There were no sex differences in TPH2 mRNA in the dorsal raphe (DR) nucleus. A, Representative images of TPH2 silver grains in the middle vmDR. B, There was a trend for group differences in TPH2 in the middle vmDR. C, There were no differences in the caudal dmDR. Diagram of middle DR adapted from mouse atlas (34). aq, Aqueduct; dmDR, dorsomedial DR; vmDR, ventromedial DR; xscp, decussation of the superior cerebellar peduncle.

Figure 5

Effects of sex and gonadal hormones on stress-related gene expression in feedback regions of the HPA axis.
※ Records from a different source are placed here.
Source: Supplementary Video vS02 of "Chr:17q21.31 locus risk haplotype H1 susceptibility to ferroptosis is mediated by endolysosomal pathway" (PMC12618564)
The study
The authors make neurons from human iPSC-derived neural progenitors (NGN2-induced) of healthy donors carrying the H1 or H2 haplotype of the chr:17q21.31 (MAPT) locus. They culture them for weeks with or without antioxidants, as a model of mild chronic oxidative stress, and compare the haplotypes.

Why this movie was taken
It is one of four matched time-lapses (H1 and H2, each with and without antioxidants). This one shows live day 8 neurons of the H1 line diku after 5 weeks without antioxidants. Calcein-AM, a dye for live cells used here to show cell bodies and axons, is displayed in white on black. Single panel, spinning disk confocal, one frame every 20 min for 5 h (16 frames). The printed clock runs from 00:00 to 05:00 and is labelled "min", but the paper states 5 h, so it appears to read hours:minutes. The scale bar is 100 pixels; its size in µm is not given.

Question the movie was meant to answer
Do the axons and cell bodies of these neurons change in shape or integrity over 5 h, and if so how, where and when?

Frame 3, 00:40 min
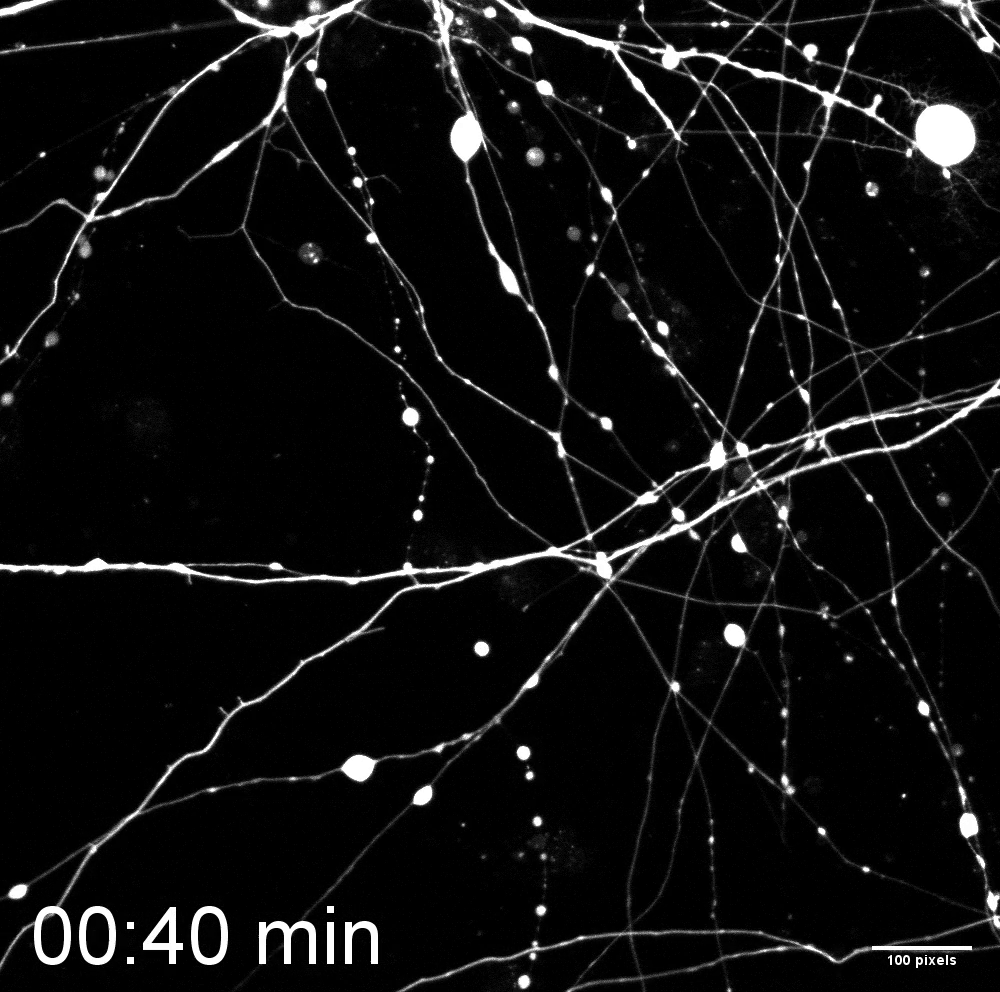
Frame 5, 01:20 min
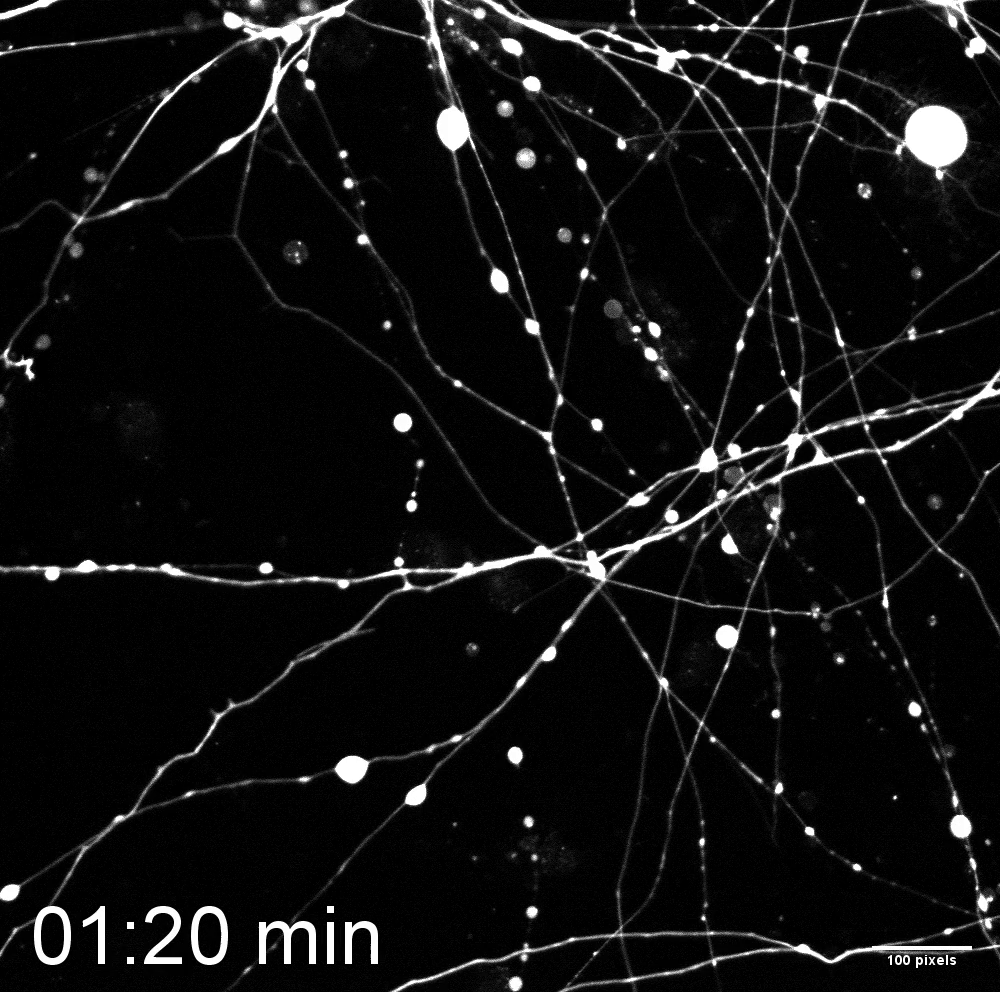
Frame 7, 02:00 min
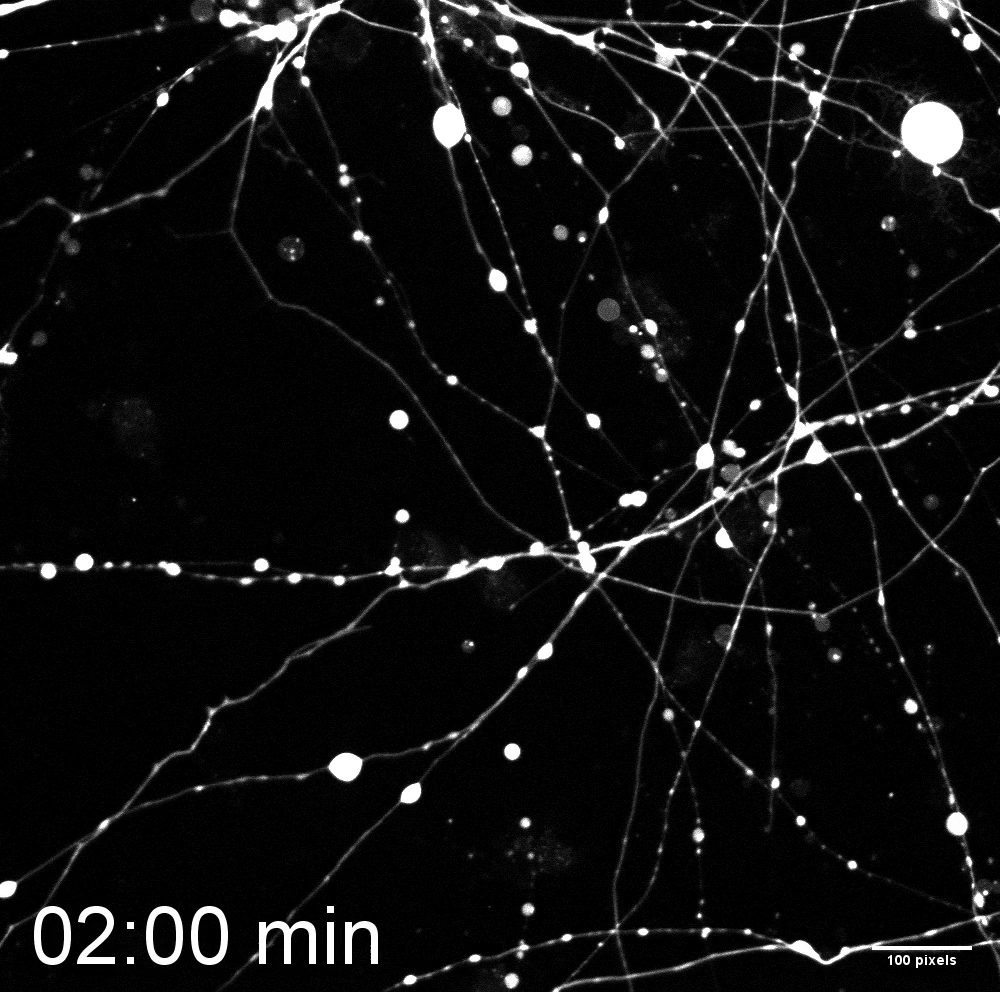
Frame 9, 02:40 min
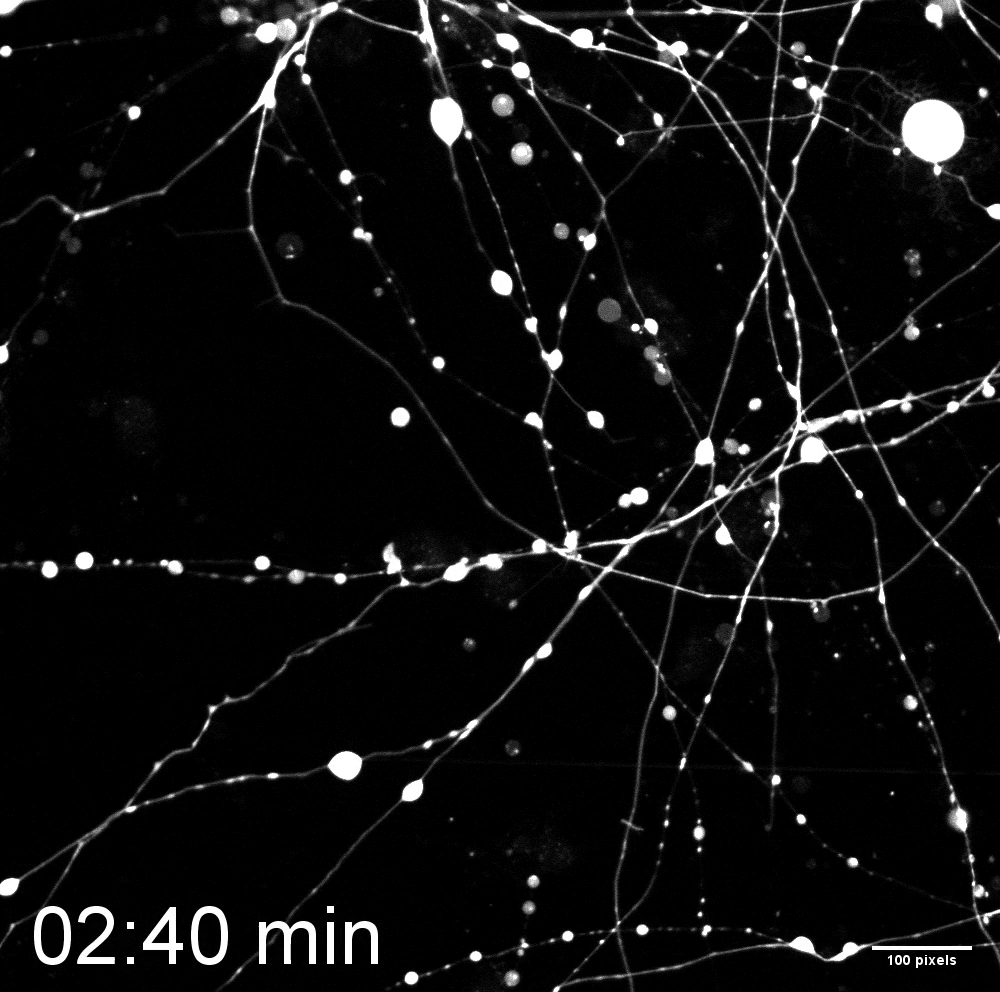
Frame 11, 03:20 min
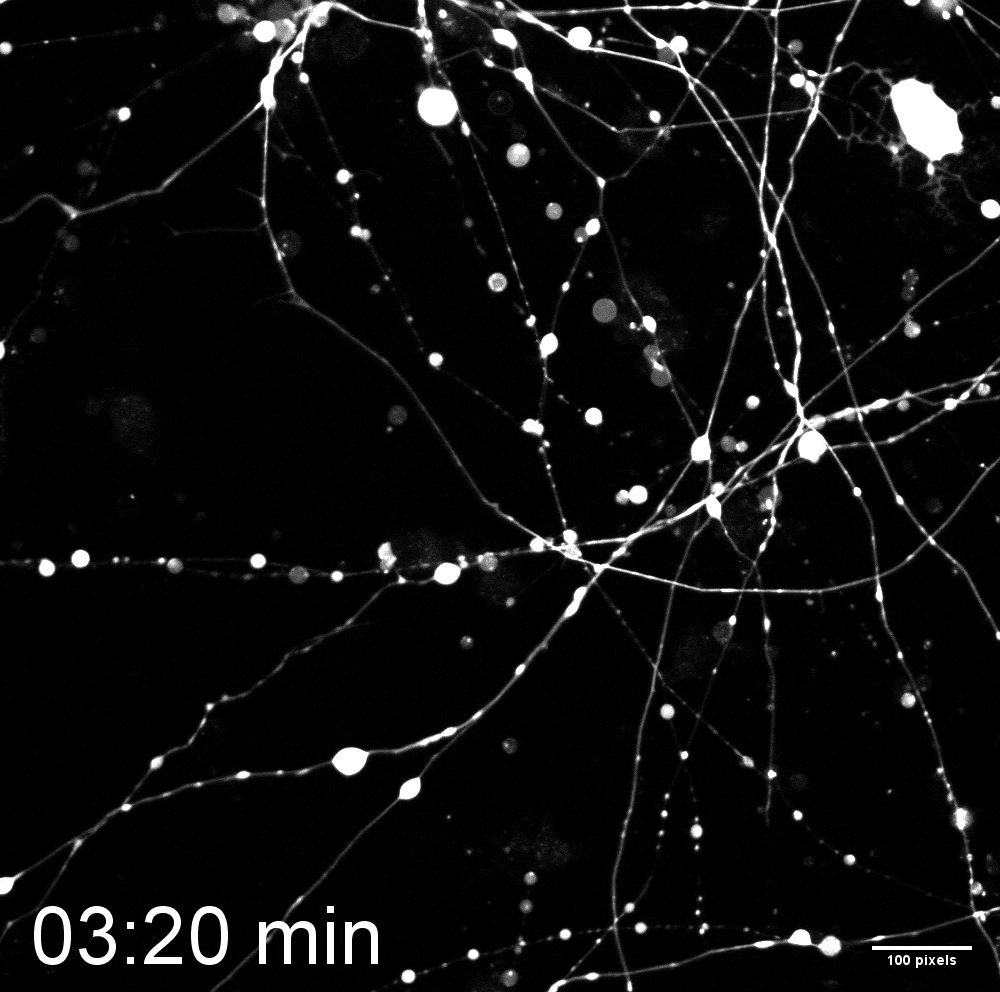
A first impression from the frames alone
A leaked axonal body seems to hold a stable intermediate dye level for about 2 h, then empties in one interval. Seen: a smooth, evenly grey disc is clear by about 01:00-01:20. It keeps nearly the same size and brightness to 03:20, and by 03:40 only a barely visible ring remains. Established: a freely permeable compartment should lose a small dye such as calcein quickly. Inference: failure may have two steps. A bead swells or leaks partially and reseals at a lower dye concentration, then ruptures finally. The notes treat ghosts as a single end state, so this metastable stage is unexplained.

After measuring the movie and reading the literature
Some swelling axonal bodies suddenly lose their dye
In one movie of degenerating human neurons, a smooth grey body beside an axon grew for over two hours and then lost nearly all its dye within one 20-minute step, leaving a thin ring, as did three of its neighbours at nearly the same time, while other grey bodies kept their dye.

What cannot be tested comes first. This movie has no impermeant dye, membrane label, z-stack or second H1 -5wAO repeat at 20 min, so rupture, sealing and cause are inferences. One test I could add went partly against my first reading.

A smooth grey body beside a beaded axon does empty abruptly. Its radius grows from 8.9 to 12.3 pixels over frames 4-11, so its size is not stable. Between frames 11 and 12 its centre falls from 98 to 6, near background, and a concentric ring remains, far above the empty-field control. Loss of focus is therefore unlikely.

A, Intact and OVX+V females had lower GR mRNA expression in the dorsal hippocampus CA1 region than males. *, P < 0.05. TP treatment decreased GR further. #, P < 0.05, compared with OVX+V females. B, There were no group differences in GR mRNA in the ventral hippocampus. C and E, Intact and OVX+TP females had lower expression of GAD65 mRNA in the BNST and lateral septum than males. *, P < 0.05. Both OVX groups had higher expression than intact females in the lateral septum. #, P < 0.05. D and F, There was a trend for group differences in GAD67 in the BNST and no differences in the lateral septum.